■ WHAT IS BEING ASKED ■
The entries below should be repeated exactly, with no pictures carried over.

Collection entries
____________________

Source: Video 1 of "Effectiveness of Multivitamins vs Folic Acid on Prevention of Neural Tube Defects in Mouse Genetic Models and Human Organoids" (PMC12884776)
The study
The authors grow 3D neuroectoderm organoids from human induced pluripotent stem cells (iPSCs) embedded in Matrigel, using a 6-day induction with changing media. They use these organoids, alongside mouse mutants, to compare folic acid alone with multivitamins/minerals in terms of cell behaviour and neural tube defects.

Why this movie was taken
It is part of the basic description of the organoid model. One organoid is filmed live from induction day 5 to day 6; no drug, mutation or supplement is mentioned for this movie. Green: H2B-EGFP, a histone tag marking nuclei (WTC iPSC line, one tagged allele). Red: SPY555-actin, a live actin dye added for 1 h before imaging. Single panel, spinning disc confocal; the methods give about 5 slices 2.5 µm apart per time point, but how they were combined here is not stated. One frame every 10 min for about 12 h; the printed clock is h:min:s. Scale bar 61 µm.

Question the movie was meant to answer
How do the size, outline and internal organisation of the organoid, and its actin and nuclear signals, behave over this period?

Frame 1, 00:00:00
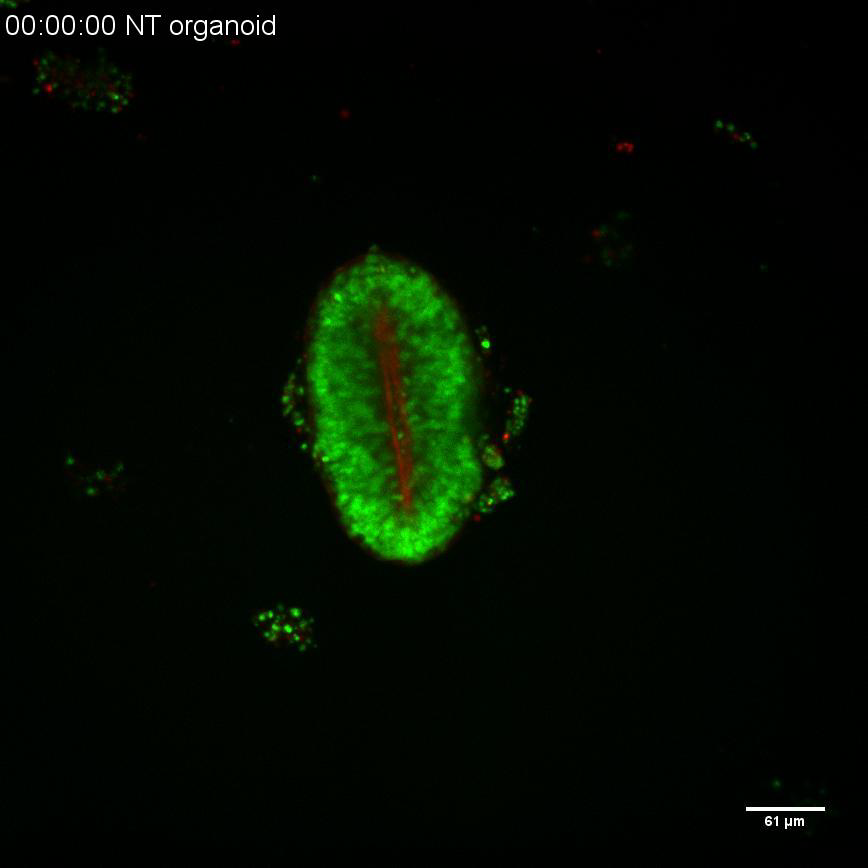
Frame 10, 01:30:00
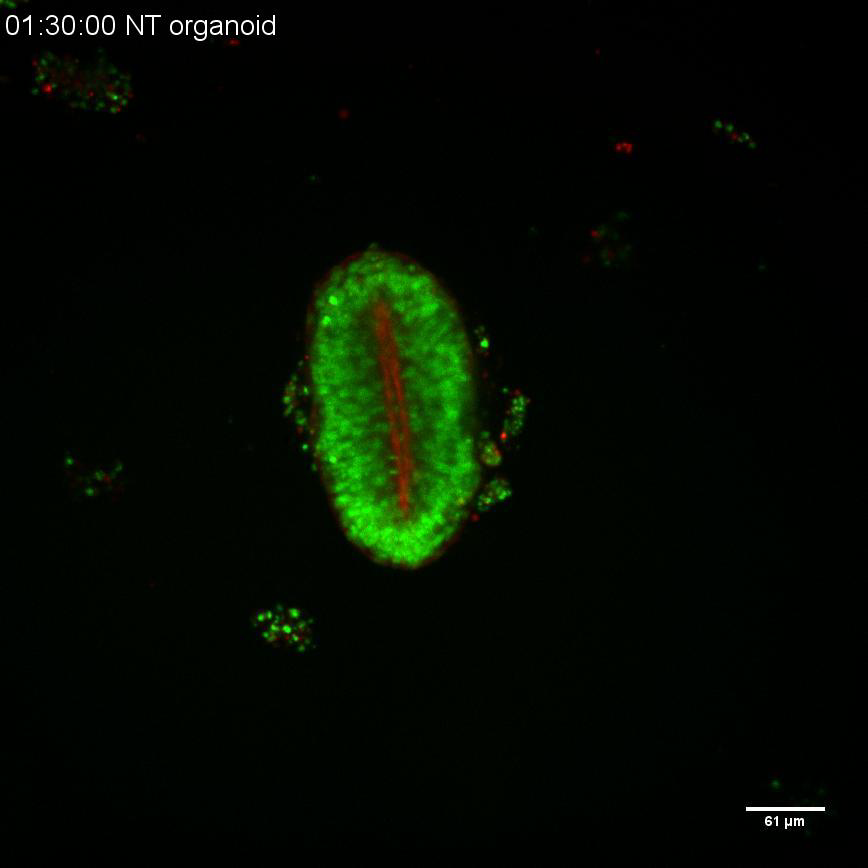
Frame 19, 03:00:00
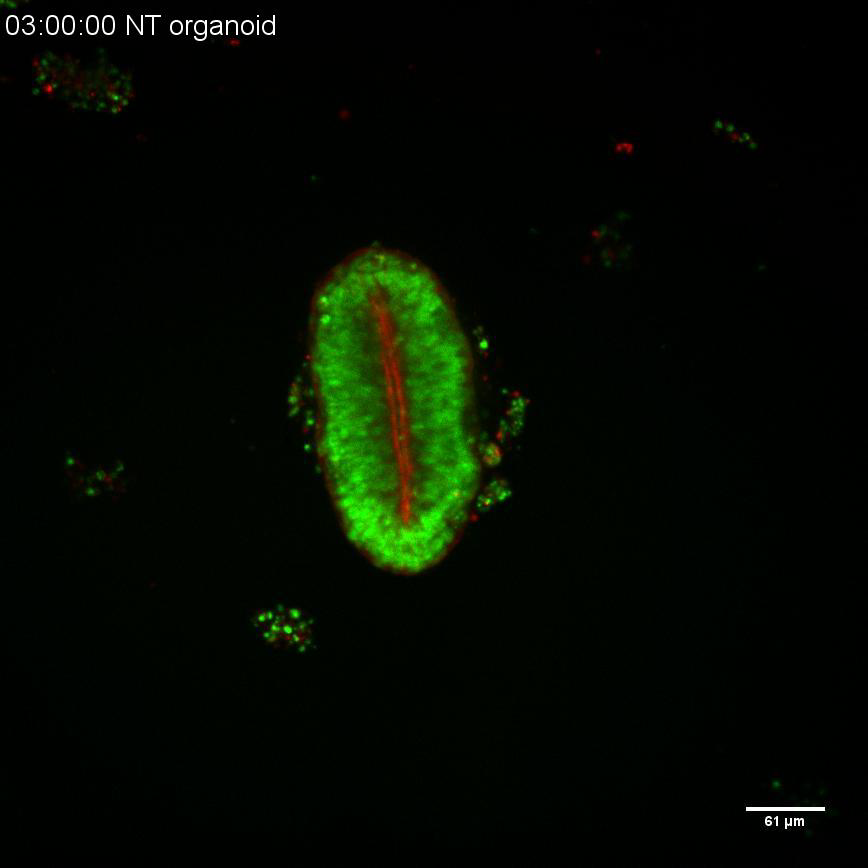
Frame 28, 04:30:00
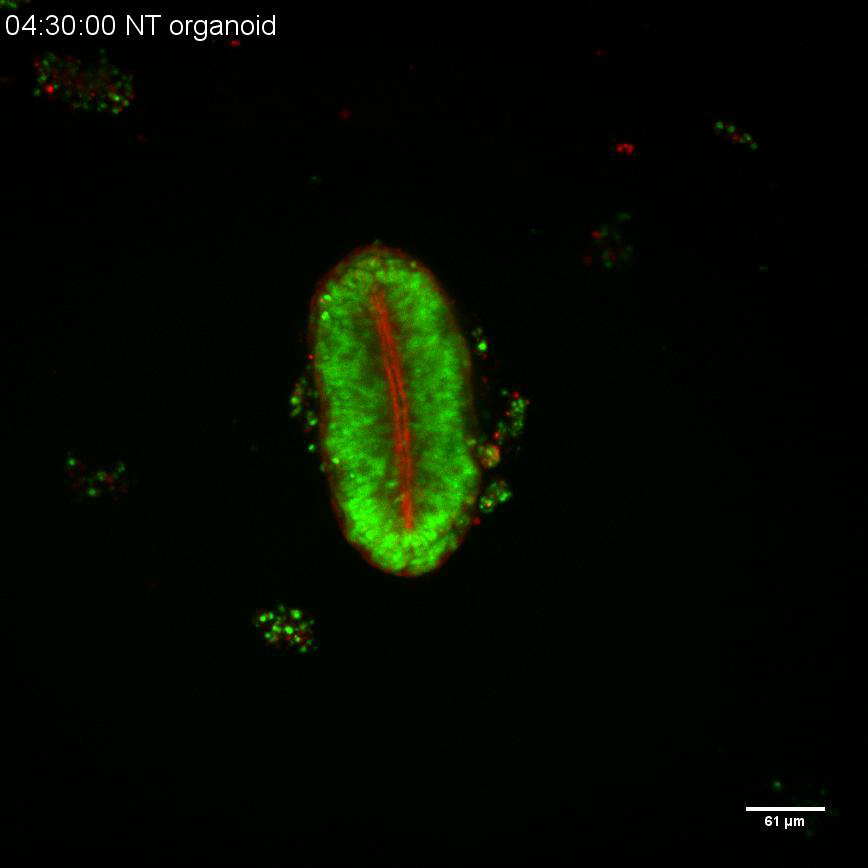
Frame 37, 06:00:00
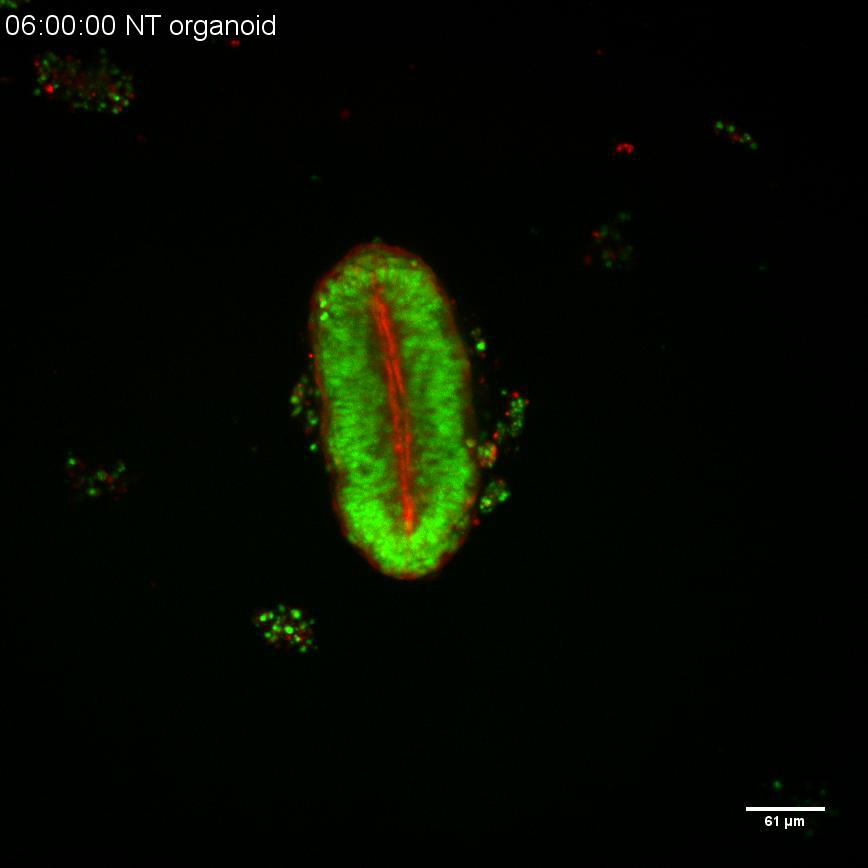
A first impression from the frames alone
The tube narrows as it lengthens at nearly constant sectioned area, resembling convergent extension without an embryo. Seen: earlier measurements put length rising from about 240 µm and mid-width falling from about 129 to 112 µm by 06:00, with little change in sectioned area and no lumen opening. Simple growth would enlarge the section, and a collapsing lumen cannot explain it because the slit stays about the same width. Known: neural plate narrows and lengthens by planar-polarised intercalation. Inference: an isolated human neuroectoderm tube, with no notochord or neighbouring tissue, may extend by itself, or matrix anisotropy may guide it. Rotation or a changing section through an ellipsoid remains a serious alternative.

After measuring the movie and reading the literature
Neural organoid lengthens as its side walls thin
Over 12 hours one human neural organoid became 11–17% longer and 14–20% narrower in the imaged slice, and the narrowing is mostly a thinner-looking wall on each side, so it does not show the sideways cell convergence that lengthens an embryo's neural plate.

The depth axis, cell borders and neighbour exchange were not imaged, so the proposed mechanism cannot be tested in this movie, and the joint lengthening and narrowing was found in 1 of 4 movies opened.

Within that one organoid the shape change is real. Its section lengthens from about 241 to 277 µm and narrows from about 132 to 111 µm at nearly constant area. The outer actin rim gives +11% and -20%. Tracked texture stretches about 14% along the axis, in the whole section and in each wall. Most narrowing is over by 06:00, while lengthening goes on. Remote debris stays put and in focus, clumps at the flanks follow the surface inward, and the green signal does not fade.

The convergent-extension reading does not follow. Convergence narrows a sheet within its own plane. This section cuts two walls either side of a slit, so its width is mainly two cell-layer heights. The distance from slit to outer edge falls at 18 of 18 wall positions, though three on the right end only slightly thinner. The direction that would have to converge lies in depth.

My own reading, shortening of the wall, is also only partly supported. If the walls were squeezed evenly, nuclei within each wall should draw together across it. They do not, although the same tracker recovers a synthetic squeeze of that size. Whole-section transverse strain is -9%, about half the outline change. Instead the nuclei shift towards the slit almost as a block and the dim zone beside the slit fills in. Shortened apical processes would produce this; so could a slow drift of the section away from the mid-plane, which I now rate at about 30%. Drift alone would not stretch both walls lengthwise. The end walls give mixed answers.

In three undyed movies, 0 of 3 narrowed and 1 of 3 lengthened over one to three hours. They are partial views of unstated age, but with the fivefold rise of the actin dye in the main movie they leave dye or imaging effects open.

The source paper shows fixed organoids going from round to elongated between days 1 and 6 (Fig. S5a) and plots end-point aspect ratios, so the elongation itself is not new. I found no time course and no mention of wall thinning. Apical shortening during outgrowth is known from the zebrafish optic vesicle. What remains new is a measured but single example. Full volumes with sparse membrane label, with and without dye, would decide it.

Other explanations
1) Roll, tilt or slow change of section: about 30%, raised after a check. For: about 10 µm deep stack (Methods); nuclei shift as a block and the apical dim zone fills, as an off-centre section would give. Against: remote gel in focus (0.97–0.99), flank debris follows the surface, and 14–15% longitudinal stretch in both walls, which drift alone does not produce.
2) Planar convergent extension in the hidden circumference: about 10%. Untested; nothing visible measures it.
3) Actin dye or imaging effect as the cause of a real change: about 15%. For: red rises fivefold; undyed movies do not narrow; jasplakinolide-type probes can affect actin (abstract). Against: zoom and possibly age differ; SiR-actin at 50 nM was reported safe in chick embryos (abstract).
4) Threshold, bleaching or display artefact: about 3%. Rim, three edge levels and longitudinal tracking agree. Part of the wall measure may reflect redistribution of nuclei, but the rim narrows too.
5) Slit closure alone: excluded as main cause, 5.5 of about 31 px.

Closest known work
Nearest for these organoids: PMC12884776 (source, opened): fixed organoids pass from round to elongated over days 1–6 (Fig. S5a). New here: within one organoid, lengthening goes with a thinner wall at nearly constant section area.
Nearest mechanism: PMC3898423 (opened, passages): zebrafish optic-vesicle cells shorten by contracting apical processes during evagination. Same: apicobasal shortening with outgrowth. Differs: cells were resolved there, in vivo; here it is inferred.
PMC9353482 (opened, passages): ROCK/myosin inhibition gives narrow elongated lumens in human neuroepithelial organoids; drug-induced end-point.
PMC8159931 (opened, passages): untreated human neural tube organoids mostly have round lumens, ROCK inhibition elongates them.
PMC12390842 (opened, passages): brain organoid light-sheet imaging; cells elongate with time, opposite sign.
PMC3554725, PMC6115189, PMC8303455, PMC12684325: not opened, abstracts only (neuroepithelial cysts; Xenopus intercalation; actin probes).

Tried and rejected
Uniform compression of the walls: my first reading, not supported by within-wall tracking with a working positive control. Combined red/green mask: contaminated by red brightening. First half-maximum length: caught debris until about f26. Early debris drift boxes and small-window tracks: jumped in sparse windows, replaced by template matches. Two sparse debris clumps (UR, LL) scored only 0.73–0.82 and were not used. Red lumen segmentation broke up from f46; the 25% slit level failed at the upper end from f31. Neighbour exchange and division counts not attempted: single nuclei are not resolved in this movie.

____________________

■ RESULT ■
Source: Video 1 of "Effectiveness of Multivitamins vs Folic Acid on Prevention of Neural Tube Defects in Mouse Genetic Models and Human Organoids" (PMC12884776)
The study
The authors grow 3D neuroectoderm organoids from human induced pluripotent stem cells (iPSCs) embedded in Matrigel, using a 6-day induction with changing media. They use these organoids, alongside mouse mutants, to compare folic acid alone with multivitamins/minerals in terms of cell behaviour and neural tube defects.

Why this movie was taken
It is part of the basic description of the organoid model. One organoid is filmed live from induction day 5 to day 6; no drug, mutation or supplement is mentioned for this movie. Green: H2B-EGFP, a histone tag marking nuclei (WTC iPSC line, one tagged allele). Red: SPY555-actin, a live actin dye added for 1 h before imaging. Single panel, spinning disc confocal; the methods give about 5 slices 2.5 µm apart per time point, but how they were combined here is not stated. One frame every 10 min for about 12 h; the printed clock is h:min:s. Scale bar 61 µm.

Question the movie was meant to answer
How do the size, outline and internal organisation of the organoid, and its actin and nuclear signals, behave over this period?

Frame 1, 00:00:00
Frame 10, 01:30:00
Frame 19, 03:00:00
Frame 28, 04:30:00
Frame 37, 06:00:00
A first impression from the frames alone
The tube narrows as it lengthens at nearly constant sectioned area, resembling convergent extension without an embryo. Seen: earlier measurements put length rising from about 240 µm and mid-width falling from about 129 to 112 µm by 06:00, with little change in sectioned area and no lumen opening. Simple growth would enlarge the section, and a collapsing lumen cannot explain it because the slit stays about the same width. Known: neural plate narrows and lengthens by planar-polarised intercalation. Inference: an isolated human neuroectoderm tube, with no notochord or neighbouring tissue, may extend by itself, or matrix anisotropy may guide it. Rotation or a changing section through an ellipsoid remains a serious alternative.

After measuring the movie and reading the literature
Neural organoid lengthens as its side walls thin
Over 12 hours one human neural organoid became 11–17% longer and 14–20% narrower in the imaged slice, and the narrowing is mostly a thinner-looking wall on each side, so it does not show the sideways cell convergence that lengthens an embryo's neural plate.

The depth axis, cell borders and neighbour exchange were not imaged, so the proposed mechanism cannot be tested in this movie, and the joint lengthening and narrowing was found in 1 of 4 movies opened.

Within that one organoid the shape change is real. Its section lengthens from about 241 to 277 µm and narrows from about 132 to 111 µm at nearly constant area. The outer actin rim gives +11% and -20%. Tracked texture stretches about 14% along the axis, in the whole section and in each wall. Most narrowing is over by 06:00, while lengthening goes on. Remote debris stays put and in focus, clumps at the flanks follow the surface inward, and the green signal does not fade.

The convergent-extension reading does not follow. Convergence narrows a sheet within its own plane. This section cuts two walls either side of a slit, so its width is mainly two cell-layer heights. The distance from slit to outer edge falls at 18 of 18 wall positions, though three on the right end only slightly thinner. The direction that would have to converge lies in depth.

My own reading, shortening of the wall, is also only partly supported. If the walls were squeezed evenly, nuclei within each wall should draw together across it. They do not, although the same tracker recovers a synthetic squeeze of that size. Whole-section transverse strain is -9%, about half the outline change. Instead the nuclei shift towards the slit almost as a block and the dim zone beside the slit fills in. Shortened apical processes would produce this; so could a slow drift of the section away from the mid-plane, which I now rate at about 30%. Drift alone would not stretch both walls lengthwise. The end walls give mixed answers.

In three undyed movies, 0 of 3 narrowed and 1 of 3 lengthened over one to three hours. They are partial views of unstated age, but with the fivefold rise of the actin dye in the main movie they leave dye or imaging effects open.

The source paper shows fixed organoids going from round to elongated between days 1 and 6 (Fig. S5a) and plots end-point aspect ratios, so the elongation itself is not new. I found no time course and no mention of wall thinning. Apical shortening during outgrowth is known from the zebrafish optic vesicle. What remains new is a measured but single example. Full volumes with sparse membrane label, with and without dye, would decide it.

Other explanations
1) Roll, tilt or slow change of section: about 30%, raised after a check. For: about 10 µm deep stack (Methods); nuclei shift as a block and the apical dim zone fills, as an off-centre section would give. Against: remote gel in focus (0.97–0.99), flank debris follows the surface, and 14–15% longitudinal stretch in both walls, which drift alone does not produce.
2) Planar convergent extension in the hidden circumference: about 10%. Untested; nothing visible measures it.
3) Actin dye or imaging effect as the cause of a real change: about 15%. For: red rises fivefold; undyed movies do not narrow; jasplakinolide-type probes can affect actin (abstract). Against: zoom and possibly age differ; SiR-actin at 50 nM was reported safe in chick embryos (abstract).
4) Threshold, bleaching or display artefact: about 3%. Rim, three edge levels and longitudinal tracking agree. Part of the wall measure may reflect redistribution of nuclei, but the rim narrows too.
5) Slit closure alone: excluded as main cause, 5.5 of about 31 px.

Closest known work
Nearest for these organoids: PMC12884776 (source, opened): fixed organoids pass from round to elongated over days 1–6 (Fig. S5a). New here: within one organoid, lengthening goes with a thinner wall at nearly constant section area.
Nearest mechanism: PMC3898423 (opened, passages): zebrafish optic-vesicle cells shorten by contracting apical processes during evagination. Same: apicobasal shortening with outgrowth. Differs: cells were resolved there, in vivo; here it is inferred.
PMC9353482 (opened, passages): ROCK/myosin inhibition gives narrow elongated lumens in human neuroepithelial organoids; drug-induced end-point.
PMC8159931 (opened, passages): untreated human neural tube organoids mostly have round lumens, ROCK inhibition elongates them.
PMC12390842 (opened, passages): brain organoid light-sheet imaging; cells elongate with time, opposite sign.
PMC3554725, PMC6115189, PMC8303455, PMC12684325: not opened, abstracts only (neuroepithelial cysts; Xenopus intercalation; actin probes).

Tried and rejected
Uniform compression of the walls: my first reading, not supported by within-wall tracking with a working positive control. Combined red/green mask: contaminated by red brightening. First half-maximum length: caught debris until about f26. Early debris drift boxes and small-window tracks: jumped in sparse windows, replaced by template matches. Two sparse debris clumps (UR, LL) scored only 0.73–0.82 and were not used. Red lumen segmentation broke up from f46; the 25% slit level failed at the upper end from f31. Neighbour exchange and division counts not attempted: single nuclei are not resolved in this movie.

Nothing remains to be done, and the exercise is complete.